TO DO: Within the entries below, find each line containing the word "organelle" and copy it.

[Stored data]

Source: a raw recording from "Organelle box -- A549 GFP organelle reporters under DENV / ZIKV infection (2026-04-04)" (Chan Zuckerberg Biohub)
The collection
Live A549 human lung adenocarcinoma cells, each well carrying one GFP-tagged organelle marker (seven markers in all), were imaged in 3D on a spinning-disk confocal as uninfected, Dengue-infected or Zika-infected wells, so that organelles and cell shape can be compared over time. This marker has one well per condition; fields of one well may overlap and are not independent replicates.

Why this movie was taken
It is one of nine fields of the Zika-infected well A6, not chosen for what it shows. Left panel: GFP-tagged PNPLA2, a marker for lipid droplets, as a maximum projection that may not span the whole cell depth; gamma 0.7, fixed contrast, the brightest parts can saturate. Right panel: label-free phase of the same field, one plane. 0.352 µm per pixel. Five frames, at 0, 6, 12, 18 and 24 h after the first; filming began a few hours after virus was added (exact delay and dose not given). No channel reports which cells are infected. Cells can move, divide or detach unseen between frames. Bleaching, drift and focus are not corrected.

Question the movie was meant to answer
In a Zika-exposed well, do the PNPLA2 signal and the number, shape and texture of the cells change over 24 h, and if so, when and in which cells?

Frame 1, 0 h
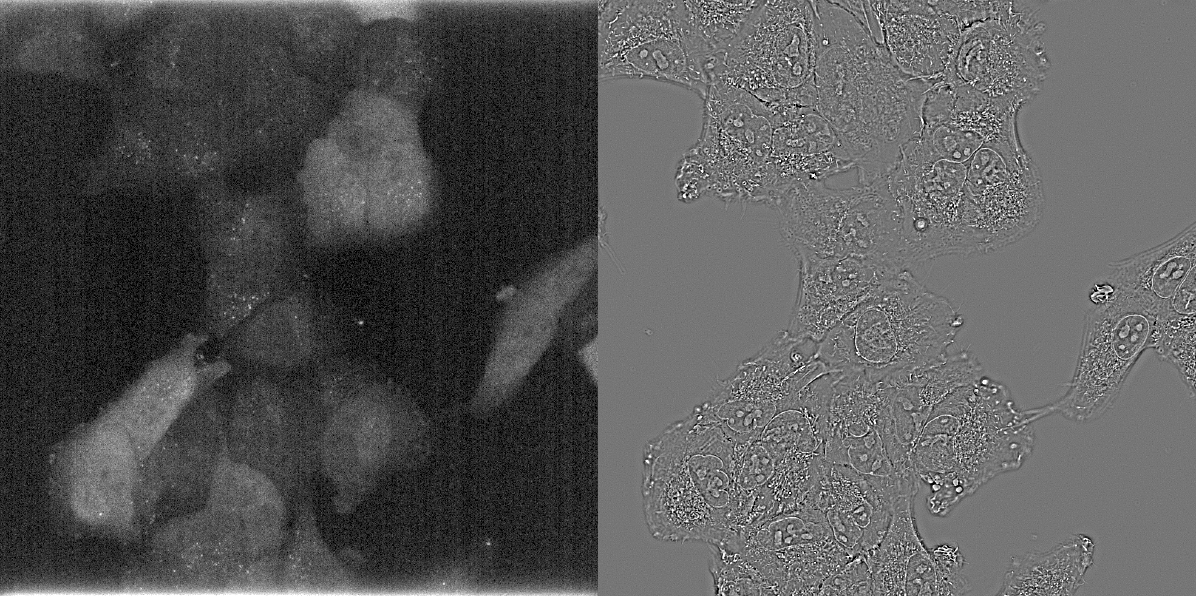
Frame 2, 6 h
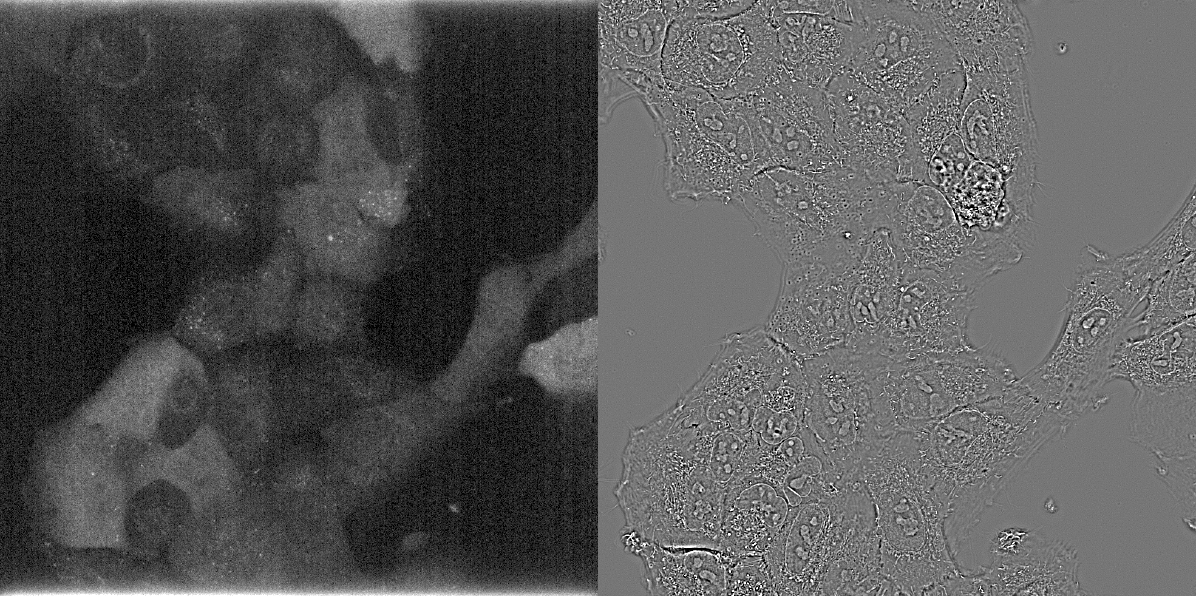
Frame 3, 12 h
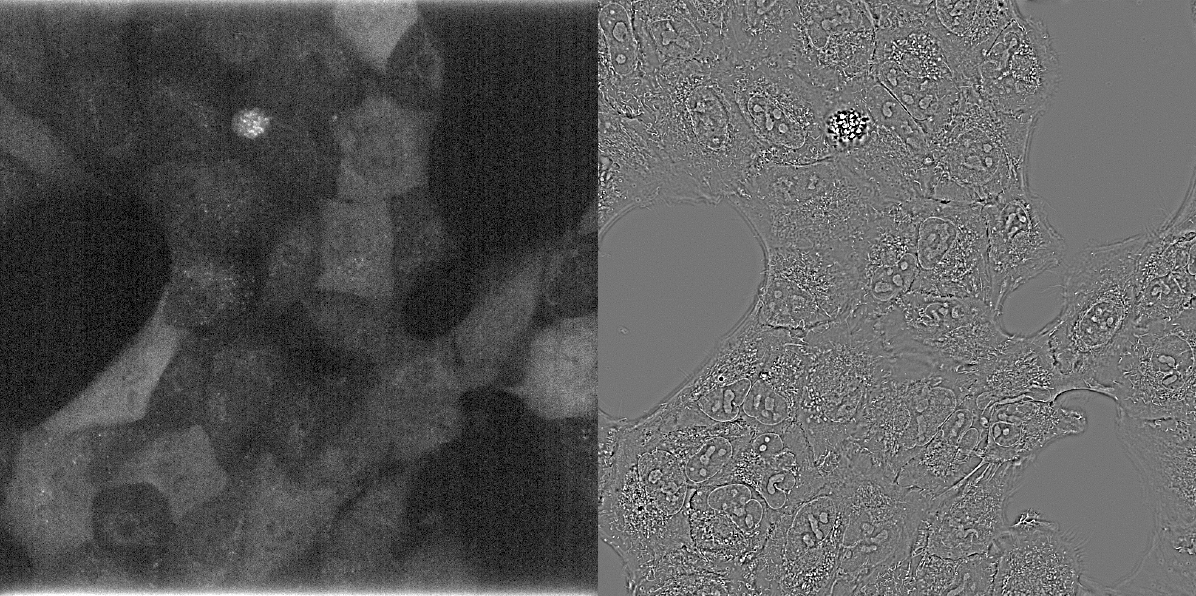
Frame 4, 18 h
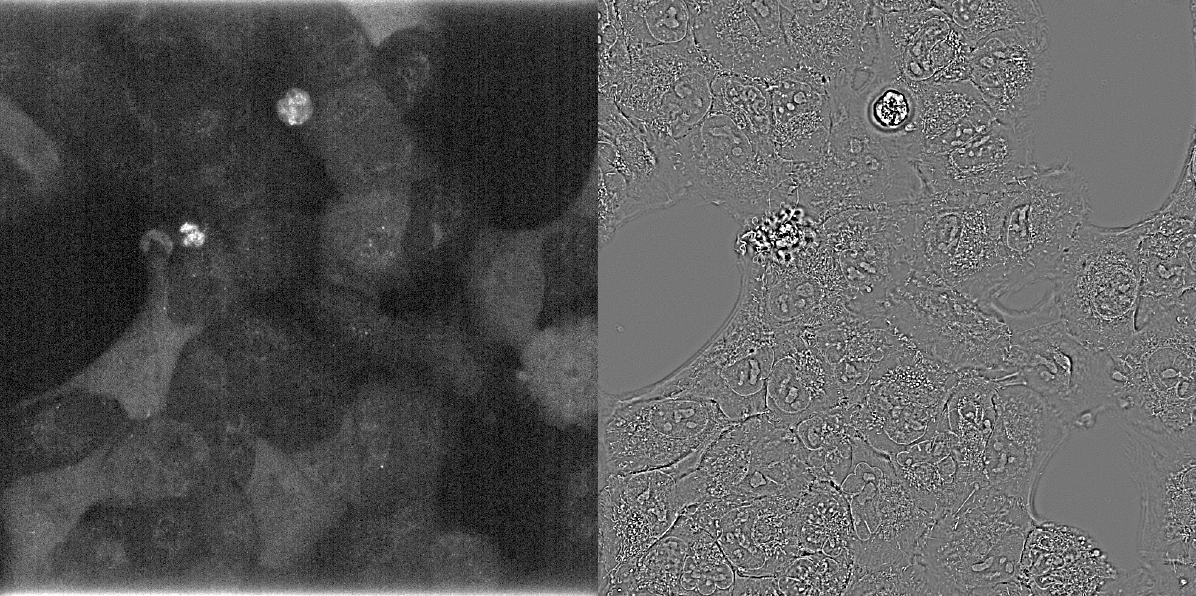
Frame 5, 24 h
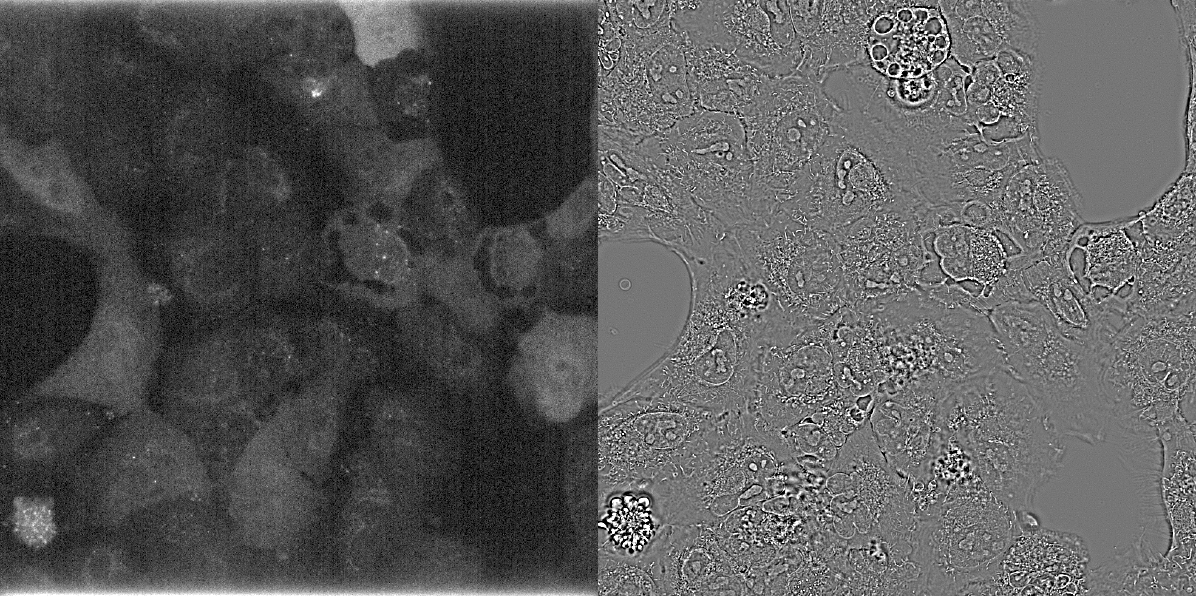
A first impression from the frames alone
Cell bodies ringed by peripheral, scalloped, marker-poor voids with a labelled rim outside them. Seen: at 24 h, smooth rounded voids that exclude most tagged PNPLA2 partly surround granular cell bodies. Around the two brighter bodies a thin labelled rim or strip lies beyond the voids. The cells at these sites were flat and void-free at 18 h. The notes report the same form in a second Zika field and in none of three uninfected fields. Known: Zika can drive ER-derived vacuolation with paraptosis-like death, usually described as vacuoles within the cytoplasm, often near the nucleus. Inference: a peripheral ring is a less obvious geometry. It could be swollen ER or macropinocytic vacuoles pushed to the cell edge, fluid collecting between a retracting body and its anchored margin or neighbours, or one cell enclosing another. Rounded, scalloped outlines fit vacuoles somewhat better than straight retraction fibres, but a projection and a single phase plane cannot decide.

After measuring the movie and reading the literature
Clear pockets ring some virus-exposed cells late on
At 24 hours clear, rounded pockets bordered a few cells in 3 of 4 virus-exposed fields and none in 2 uninfected fields, but what the pockets are, and whether the virus caused them, is untested.

The tests that would decide this (infection stain, membrane marker, extracellular dye, z-stack, replicate wells) could not be run. What follows is what can be seen.

At 24 h clear rounded spaces border 3 of 3 named cells in this field; they were not there 6 h earlier, and phase and fluorescence agree. GFP in them is 206-238 against 404-526 in the bodies and 166-172 in medium. Two of the three cells have label beyond the spaces. Above cell 1, and below cell 2, it lies where label already lay at 18 h; below cell 1, and partly left of cell 2, it lies where the image was dim and may be a neighbour. The third has no rim of its own. The voids are confirmed; a rim belonging to the same cell is not.

About 3 cells in Zika 4 and 1 in Dengue 1 show the same form. Zika 0 has only a honeycomb-vacuolated cell, and uninfected 1 and 6 have none. That is 3 of 4 virus-exposed against 0 of 2 uninfected fields, p = 0.2 by hand, from one well each and an unblinded reader. It does not establish a link to virus, and the Dengue cell speaks against one specific to Zika.

Other measurements count against a firm reading. Void phase texture is well above that of medium and one Zika 4 void has GFP above medium. The only working detector found 7 of 12 known voids, 2 of 6 here, and also marked uninfected fields at looser thresholds. A projection that misses part of the cell could leave out cytoplasm over the voids or merge rim and void from different heights.

My best reading, about 55%, is ordinary cytopathic change: compaction with fluid spaces at the margin, some perhaps vacuoles (cell 1's round space has label on both sides), some perhaps pockets left by retraction (Zika 4's crescents abut bright neighbours). Cause and membrane identity are inferred.

The record reports none of this and has no paper. Nearest opened are Zika-infected A549 that round from about 24 h after infection and a review of Zika-driven ER vacuolation. The primary vacuolation paper could not be opened. Only the marginal arrangement with an outer strip, in 2 cells, is left as possibly new, so I score it low. The next step is the archived z-stack and virtual membrane channel.

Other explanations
On cause: well, handling, density or time effect unrelated to virus, about 40%: 0 of 2 uninfected fields is too few and one well per condition cannot exclude it. Imaging or depth artefact accounting for the voids, about 5%: two channels agree, but the projection may not span the cell. On geometry in the main field (rough, sums to one): vacuoles only, ER-derived and paraptosis-like, 25%: FOR rounded outlines, septa, vacuolated neighbours, Zika literature; AGAINST no ER marker, voids lie outside nucleus and granular body. Macropinocytic vacuoles only, 8%: would also be clear; no tracer. Retraction or intercellular fluid only, 27%: FOR marginal position, near-medium GFP; AGAINST the round void within label above cell 1. Mixture of vacuoles and retraction, 35%. Cell enclosed in another, 5%: no engulfing nucleus identified, not tested.

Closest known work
Nearest opened in the same cell line: PMC9431523 (passages read), Zika in A549, rounding and impedance decline from about 24 h after infection, detachment about 60 h; same timing class and shape change, no marginal voids in the passages. Nearest opened for vacuoles: PMC6971992 (review, passages read), which summarises Monel et al. 2017: ER-derived cytoplasmic vacuoles and paraptosis-like death in Zika-infected cells; no peripheral ring with an outer rim described. Monel itself, PMC5470047, could not be opened, so it is an unchecked and serious possible precedent. PMC9555206 (passages read): 217 of 247 Zika-infected neural progenitors vacuole-positive. PMC7508361 (passages read): vacuolation of Zika-infected myoblasts at 48 h. PMC5850402 (passages read): live DIC of Zika-infected A549, death called apoptosis, no voids in passages read. PMC9267113 (abstract only): drug-induced methuosis vacuoles in A549, so these cells can vacuolate without virus. Left as possibly new: only the marginal arrangement with an outer labelled strip, seen in 2 cells.

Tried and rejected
Two closed-contour detectors failed their positive control: a check found nothing; a check missed all 11 listed Zika 3 and Zika 4 voids. The third returned 7 of 12 listed voids at score 0.58 or above and 5 of 12 at 0.8 or above, but only 2 of 6 and 1 of 6 in the main movie. (My first draft said 6 and 4 of 12; 7 and 5 are right.) Its separation depends on threshold. At 24 h, in the order Zika 3, Zika 4, Zika 0, Dengue 1, uninfected 1, uninfected 6: at 0.6, 7, 13, 4, 3, 1, 2; at 0.7, 5, 8, 1, 2, 0, 1; at 0.8, 3, 6, 1, 2, 0, 0. Uninfected 6 also scored 3 at 0 h at 0.6 and 1 at 18 h at 0.8. The overlay shows hits on nuclei and debris in virus fields, so the excess is partly false. It is not used as evidence for the claim. Rejected as tests: void texture (edge ringing), mean phase (same in bodies), and the rim as proof that voids are intracellular. 'None of three uninfected' is unverified; I checked two.

TASK SOLUTION:
Source: a raw recording from "Organelle box -- A549 GFP organelle reporters under DENV / ZIKV infection (2026-04-04)" (Chan Zuckerberg Biohub)
Live A549 human lung adenocarcinoma cells, each well carrying one GFP-tagged organelle marker (seven markers in all), were imaged in 3D on a spinning-disk confocal as uninfected, Dengue-infected or Zika-infected wells, so that organelles and cell shape can be compared over time. This marker has one well per condition; fields of one well may overlap and are not independent replicates.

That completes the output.